I guess when I realized Modesto was bad for me was the year I came back from living in Santa Cruz. The few years between coming back and when I met Mike were some of the worst I can remember. Santa Cruz was total liberation for me--one of the things that I realized when I got out of my home town was how profound an effect the monotonous weather had on my level of happiness. Dense pea-soup fog for at least three months of the year, followed by the baking heat of over-100 summers made me a not very nice person. I don't like the heat. I mean, I like it in short bursts, but not for weeks at a time. Part of what I like about Napa Valley is that it's a small valley, closer to the marine influence, and our weather, hot or cold, always seems to break in about a week. I need that. When I finally got out of town again and came here, the weather just suited me better.

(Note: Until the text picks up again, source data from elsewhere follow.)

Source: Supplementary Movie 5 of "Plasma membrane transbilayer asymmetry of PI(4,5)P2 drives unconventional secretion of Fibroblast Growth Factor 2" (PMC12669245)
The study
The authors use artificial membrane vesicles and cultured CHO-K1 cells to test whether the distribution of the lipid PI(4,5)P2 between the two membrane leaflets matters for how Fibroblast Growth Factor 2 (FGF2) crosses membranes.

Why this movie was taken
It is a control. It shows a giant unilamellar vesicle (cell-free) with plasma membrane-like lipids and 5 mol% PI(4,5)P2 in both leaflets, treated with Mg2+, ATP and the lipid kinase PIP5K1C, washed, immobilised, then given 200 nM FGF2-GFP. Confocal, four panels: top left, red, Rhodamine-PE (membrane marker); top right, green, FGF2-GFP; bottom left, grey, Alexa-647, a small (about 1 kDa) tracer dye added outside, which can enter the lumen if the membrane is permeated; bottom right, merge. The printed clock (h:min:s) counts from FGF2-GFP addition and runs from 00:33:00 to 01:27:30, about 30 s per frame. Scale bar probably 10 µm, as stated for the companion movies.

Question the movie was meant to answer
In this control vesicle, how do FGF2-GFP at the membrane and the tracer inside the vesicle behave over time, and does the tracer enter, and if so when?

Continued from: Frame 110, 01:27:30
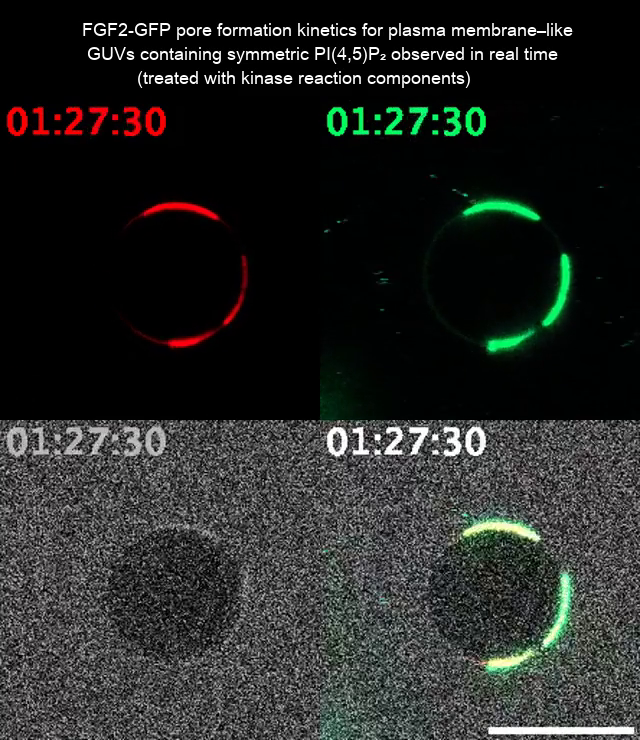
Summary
This cell-free system tests whether FGF2 bound to PI(4,5)P2 opens a bilayer that carries the lipid in both leaflets. By 33 min FGF2-GFP already sits in sharp-edged patches, probably lipid domains or protein clusters. The patches first rock back and forth, largely together and by up to about 17° in a minute, then settle by about 44 min. A flank spot lengthens by 38.5 min, mostly in one step that may be a change of optical section, and appears to join its neighbour by about 46 min. The pole-side patch lengthens slowly throughout, from about 44° to 65° of arc (roughly 3.9 to 5.4 µm); growth, coalescence or tilting could each contribute. Three separate patches persist to the end. A Rhodamine-PE-positive body wanders in the lumen from 38 min without visible FGF2-GFP, and a double-positive body sits on the outer face from 67 min, shrinking to a blunt tip by 81 min. The membrane excludes Alexa-647 through 86:30, and then the lumen fills to more than half the outside level within a minute. The movie shows long-lived FGF2 clustering, with permeation only at its very end.

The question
The movie answers it for this vesicle. FGF2-GFP is membrane-bound and patchy from the first frame (33:00); its initial binding precedes the movie. Luminal Alexa-647 stays at about 10% of the outside signal, the baseline, until 86:30. It rises to 21% at 87:00 and 60% at 87:30, two successive frames with an unchanged exterior. Tracer therefore enters between 86:30 and 87:30, about 87 min after FGF2-GFP addition, with no visible patch rearrangement and no FGF2-GFP accumulating in the lumen. The movie ends before filling is complete. In the paper's companion movies, a symmetric vesicle without kinase treatment stays dark until at least 100 min and is filling at 105 min, whereas an asymmetric one is dark at 40:00 and largely filled at 40:30. The treated control thus behaves more like the untreated symmetric vesicle. That fits slower opening when PI(4,5)P2 is in both leaflets and argues against kinase treatment alone making vesicles leak early, but with one vesicle of each it cannot prove either. Nor can it prove that FGF2 opened the pore: in a related assay with a different tracer, 68% of vesicles had leaked 60 min after FGF2-GFP addition, against about 12% without protein (PMC10267887).

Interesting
First, the FGF2-poor membrane loses about 80–90% or more of its Rhodamine-PE signal by 87.5 min, while the unsaturated part of the flank patch loses only about a quarter to a third of its 44 min level. FGF2-GFP on the FGF2-poor membrane also fades by more than half, as the pole-side patch extends. FGF2 may be driving or stabilising lipid segregation; bleaching plus GFP bleed-through could mimic this, and most patch signal is display-saturated. Confidence is high that the contrast rises, low on cause. Single-dye controls, a second lipid probe and FRAP would test it.

Second, the vesicle's outline narrows by about 3% between 33 and 86.5 min, in part as abrupt steps at 38:00 and 57:00, and by another 3% as the tracer enters. Refocusing or vertical movement explains the steps well. The final narrowing could be shrinkage or lost membrane area accompanying the leak, but confidence is low. Z-stacks with osmolarity controls would decide.

Third, the lumen fills with a time constant near 45 s after a delay of 87 min. This suggests a rare opening event rather than gradual seepage: tens of nanometre-wide pores, or one defect a few tens of nanometres wide, perhaps transient. Confidence is moderate on speed, since only two frames report it, and low on mechanism. Faster, longer imaging, a second tracer added late, larger dextrans and an oligomerisation-deficient FGF2 mutant would distinguish these.

So. I was trying to wrap this up, but I feel like I want to move on to other things. Hope you got enough stuff to think about. I've got a recipe post that I want to put up now.
5 comments:
I can relate to you completely. I grew up in Modesto and went to high school with you. Back then, I was known as Kris Wyke. One of my best friends was Rob Dadasovich... it was so comfortably strange to see you mention Ginny in one of your posts. My world change when Robbie died. I remember my younger sister Kathy having a party at my apt. (Which I shared with Jennifer Anthony) with about 150 in honor of Rob. I think that was the turning point for me. I saw Modesto differently. I didn't want to be someone who celebrated death by helping 150 of my "closest" friends get drunk. Like you, I don't think I am better than Modesto, or my family that still resides there, but I have moved on to another chapter of my life.
Thank you for your eloquent posts, stories, and photographs. You are a very talented writer who has the ability to awaken many countless memories of my youth.
Thanks, Sleepless! Those are some awfully nice words. Glad to know you are out there.
I can relate! I am from Modesto (Davis 88) and so glad I no longer live there. I think the people who are there still get offended when we talk about Modesto negatively because they are trapped there, and it's a pretty brutal place to live. Yes, Roller King, Graceda, Vintage Faire, McHenry cruising...all of that shaped us...but it's a relief to move on from it. We're lucky to have escaped!